§ Required action
With the pictures omitted, print exactly the lines below, from the one containing "Frame 49, 04:00" through the one containing "Frame 92, 07:35", and nothing else.

[Dataset records]

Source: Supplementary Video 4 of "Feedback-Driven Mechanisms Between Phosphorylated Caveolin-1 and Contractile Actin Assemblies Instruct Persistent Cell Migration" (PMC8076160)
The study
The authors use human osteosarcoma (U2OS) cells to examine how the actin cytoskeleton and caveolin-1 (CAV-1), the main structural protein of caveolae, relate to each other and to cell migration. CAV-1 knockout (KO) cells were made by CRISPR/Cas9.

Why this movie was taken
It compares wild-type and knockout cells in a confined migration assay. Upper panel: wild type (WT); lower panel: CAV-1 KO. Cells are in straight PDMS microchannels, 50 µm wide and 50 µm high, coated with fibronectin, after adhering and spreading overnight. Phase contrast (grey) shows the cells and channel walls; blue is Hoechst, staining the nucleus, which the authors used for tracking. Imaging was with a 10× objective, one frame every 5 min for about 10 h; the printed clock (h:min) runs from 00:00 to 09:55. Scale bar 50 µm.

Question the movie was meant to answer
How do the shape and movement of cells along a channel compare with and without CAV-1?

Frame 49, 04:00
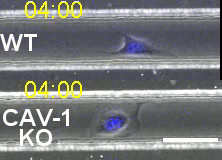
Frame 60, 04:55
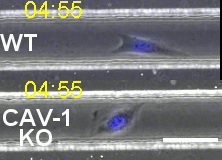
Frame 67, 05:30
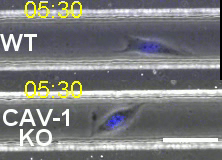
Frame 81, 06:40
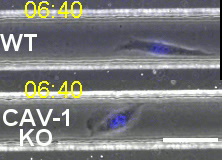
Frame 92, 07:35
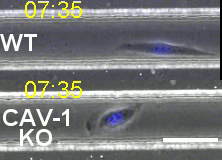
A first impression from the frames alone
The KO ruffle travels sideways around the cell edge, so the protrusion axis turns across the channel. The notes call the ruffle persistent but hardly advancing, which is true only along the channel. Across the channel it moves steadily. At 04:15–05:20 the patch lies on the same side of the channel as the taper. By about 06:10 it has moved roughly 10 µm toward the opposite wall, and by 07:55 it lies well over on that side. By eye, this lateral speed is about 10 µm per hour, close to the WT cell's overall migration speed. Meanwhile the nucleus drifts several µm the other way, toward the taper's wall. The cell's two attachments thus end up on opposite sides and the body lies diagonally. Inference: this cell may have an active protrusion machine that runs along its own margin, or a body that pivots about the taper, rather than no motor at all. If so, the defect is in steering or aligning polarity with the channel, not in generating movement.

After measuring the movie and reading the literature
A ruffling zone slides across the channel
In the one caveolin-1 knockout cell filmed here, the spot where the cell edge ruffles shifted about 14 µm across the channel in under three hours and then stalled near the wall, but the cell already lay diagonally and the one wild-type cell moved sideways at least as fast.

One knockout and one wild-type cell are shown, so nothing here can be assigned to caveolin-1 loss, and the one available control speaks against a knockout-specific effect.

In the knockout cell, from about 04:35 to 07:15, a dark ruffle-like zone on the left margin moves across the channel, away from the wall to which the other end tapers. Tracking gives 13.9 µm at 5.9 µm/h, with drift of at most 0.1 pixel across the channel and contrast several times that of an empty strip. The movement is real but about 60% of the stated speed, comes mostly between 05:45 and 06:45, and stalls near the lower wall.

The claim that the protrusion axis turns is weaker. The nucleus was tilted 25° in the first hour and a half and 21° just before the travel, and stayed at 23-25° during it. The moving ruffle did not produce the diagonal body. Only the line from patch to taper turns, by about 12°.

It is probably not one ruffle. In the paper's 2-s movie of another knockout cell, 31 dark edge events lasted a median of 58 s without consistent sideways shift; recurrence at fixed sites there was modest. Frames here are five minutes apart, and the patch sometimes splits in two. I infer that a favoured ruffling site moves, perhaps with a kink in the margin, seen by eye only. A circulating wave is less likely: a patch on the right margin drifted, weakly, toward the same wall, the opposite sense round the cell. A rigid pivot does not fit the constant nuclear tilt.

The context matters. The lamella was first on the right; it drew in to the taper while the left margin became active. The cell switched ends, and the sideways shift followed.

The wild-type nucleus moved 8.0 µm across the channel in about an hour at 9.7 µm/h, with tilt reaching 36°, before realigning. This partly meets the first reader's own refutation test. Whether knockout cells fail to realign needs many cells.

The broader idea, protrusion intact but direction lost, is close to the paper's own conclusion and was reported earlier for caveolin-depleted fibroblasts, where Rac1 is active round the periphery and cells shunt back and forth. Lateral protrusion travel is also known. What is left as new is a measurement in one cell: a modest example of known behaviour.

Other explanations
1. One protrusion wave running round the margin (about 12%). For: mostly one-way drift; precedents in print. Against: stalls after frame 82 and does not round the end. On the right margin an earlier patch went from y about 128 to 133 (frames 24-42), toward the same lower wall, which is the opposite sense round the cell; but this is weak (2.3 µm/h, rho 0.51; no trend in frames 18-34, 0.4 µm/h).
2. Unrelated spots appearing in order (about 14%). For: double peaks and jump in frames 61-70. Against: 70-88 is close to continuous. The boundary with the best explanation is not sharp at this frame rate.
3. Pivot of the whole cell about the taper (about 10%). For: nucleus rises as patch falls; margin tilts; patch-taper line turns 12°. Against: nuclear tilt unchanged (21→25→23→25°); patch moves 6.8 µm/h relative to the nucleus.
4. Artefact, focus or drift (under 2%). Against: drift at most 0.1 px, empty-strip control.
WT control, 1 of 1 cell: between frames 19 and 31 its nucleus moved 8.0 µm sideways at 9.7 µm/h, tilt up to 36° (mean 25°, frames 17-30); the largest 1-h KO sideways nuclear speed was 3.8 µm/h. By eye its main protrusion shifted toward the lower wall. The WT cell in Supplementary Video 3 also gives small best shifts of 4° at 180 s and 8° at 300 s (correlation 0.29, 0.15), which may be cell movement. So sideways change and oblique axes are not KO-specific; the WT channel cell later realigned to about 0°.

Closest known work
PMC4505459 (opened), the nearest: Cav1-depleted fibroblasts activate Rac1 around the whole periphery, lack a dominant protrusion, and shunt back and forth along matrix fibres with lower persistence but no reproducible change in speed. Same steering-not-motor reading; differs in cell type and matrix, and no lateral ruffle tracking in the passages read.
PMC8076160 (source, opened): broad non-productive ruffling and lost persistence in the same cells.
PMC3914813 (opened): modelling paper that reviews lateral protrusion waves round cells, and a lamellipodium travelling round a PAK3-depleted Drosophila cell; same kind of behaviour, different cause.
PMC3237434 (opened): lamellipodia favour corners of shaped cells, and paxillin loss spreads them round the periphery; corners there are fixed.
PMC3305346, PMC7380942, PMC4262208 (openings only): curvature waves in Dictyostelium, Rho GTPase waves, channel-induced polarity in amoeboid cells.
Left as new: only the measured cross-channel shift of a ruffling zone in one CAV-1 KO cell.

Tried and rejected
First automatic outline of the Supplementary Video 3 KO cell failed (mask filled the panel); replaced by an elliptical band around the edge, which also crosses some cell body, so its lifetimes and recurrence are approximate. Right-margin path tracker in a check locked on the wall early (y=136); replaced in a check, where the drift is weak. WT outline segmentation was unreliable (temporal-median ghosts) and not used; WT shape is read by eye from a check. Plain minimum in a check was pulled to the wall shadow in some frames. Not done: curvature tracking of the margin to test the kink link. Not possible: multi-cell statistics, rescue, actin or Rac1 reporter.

...

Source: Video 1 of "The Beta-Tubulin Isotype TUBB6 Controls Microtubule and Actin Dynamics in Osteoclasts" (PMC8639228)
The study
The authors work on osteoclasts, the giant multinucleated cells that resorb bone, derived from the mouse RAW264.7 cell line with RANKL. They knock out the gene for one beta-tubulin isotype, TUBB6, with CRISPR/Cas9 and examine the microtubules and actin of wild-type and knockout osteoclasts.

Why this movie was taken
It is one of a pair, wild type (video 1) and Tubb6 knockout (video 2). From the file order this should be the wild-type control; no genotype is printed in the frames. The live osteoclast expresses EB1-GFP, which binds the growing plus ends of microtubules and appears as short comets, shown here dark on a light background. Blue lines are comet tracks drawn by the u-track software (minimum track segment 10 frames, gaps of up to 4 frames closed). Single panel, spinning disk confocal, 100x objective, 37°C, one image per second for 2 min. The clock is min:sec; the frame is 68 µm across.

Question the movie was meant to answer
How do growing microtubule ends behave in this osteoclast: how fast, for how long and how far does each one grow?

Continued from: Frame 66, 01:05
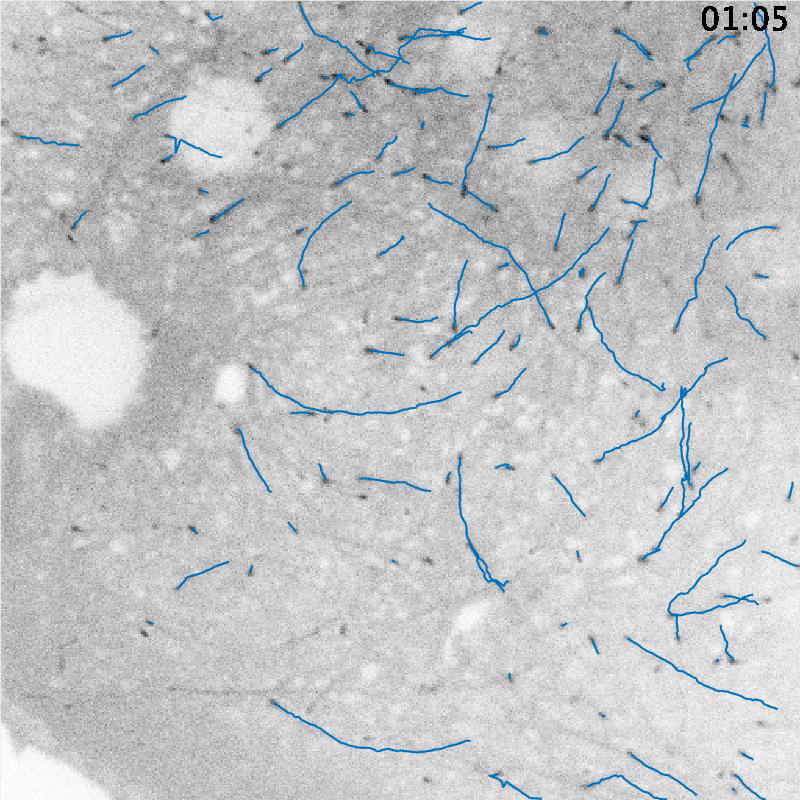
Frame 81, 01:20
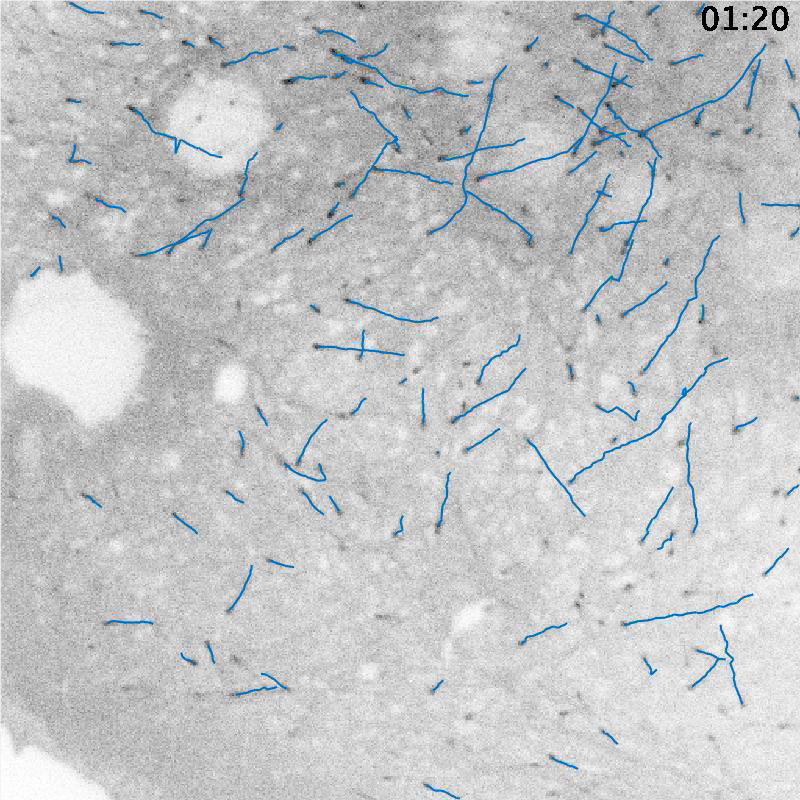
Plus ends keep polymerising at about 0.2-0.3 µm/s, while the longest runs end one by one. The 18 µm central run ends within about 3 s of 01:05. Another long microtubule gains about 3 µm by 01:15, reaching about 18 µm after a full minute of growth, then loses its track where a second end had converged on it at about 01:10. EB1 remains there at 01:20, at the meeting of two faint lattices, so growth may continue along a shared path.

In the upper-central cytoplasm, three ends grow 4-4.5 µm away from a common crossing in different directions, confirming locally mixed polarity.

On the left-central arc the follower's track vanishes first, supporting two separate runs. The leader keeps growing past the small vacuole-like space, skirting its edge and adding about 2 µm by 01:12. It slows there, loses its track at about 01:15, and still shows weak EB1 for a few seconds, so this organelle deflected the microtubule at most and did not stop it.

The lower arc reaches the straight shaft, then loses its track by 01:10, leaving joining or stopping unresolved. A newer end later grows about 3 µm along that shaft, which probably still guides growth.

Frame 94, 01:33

§ Response to the task
Frame 49, 04:00
Frame 60, 04:55
Frame 67, 05:30
Frame 81, 06:40
Frame 92, 07:35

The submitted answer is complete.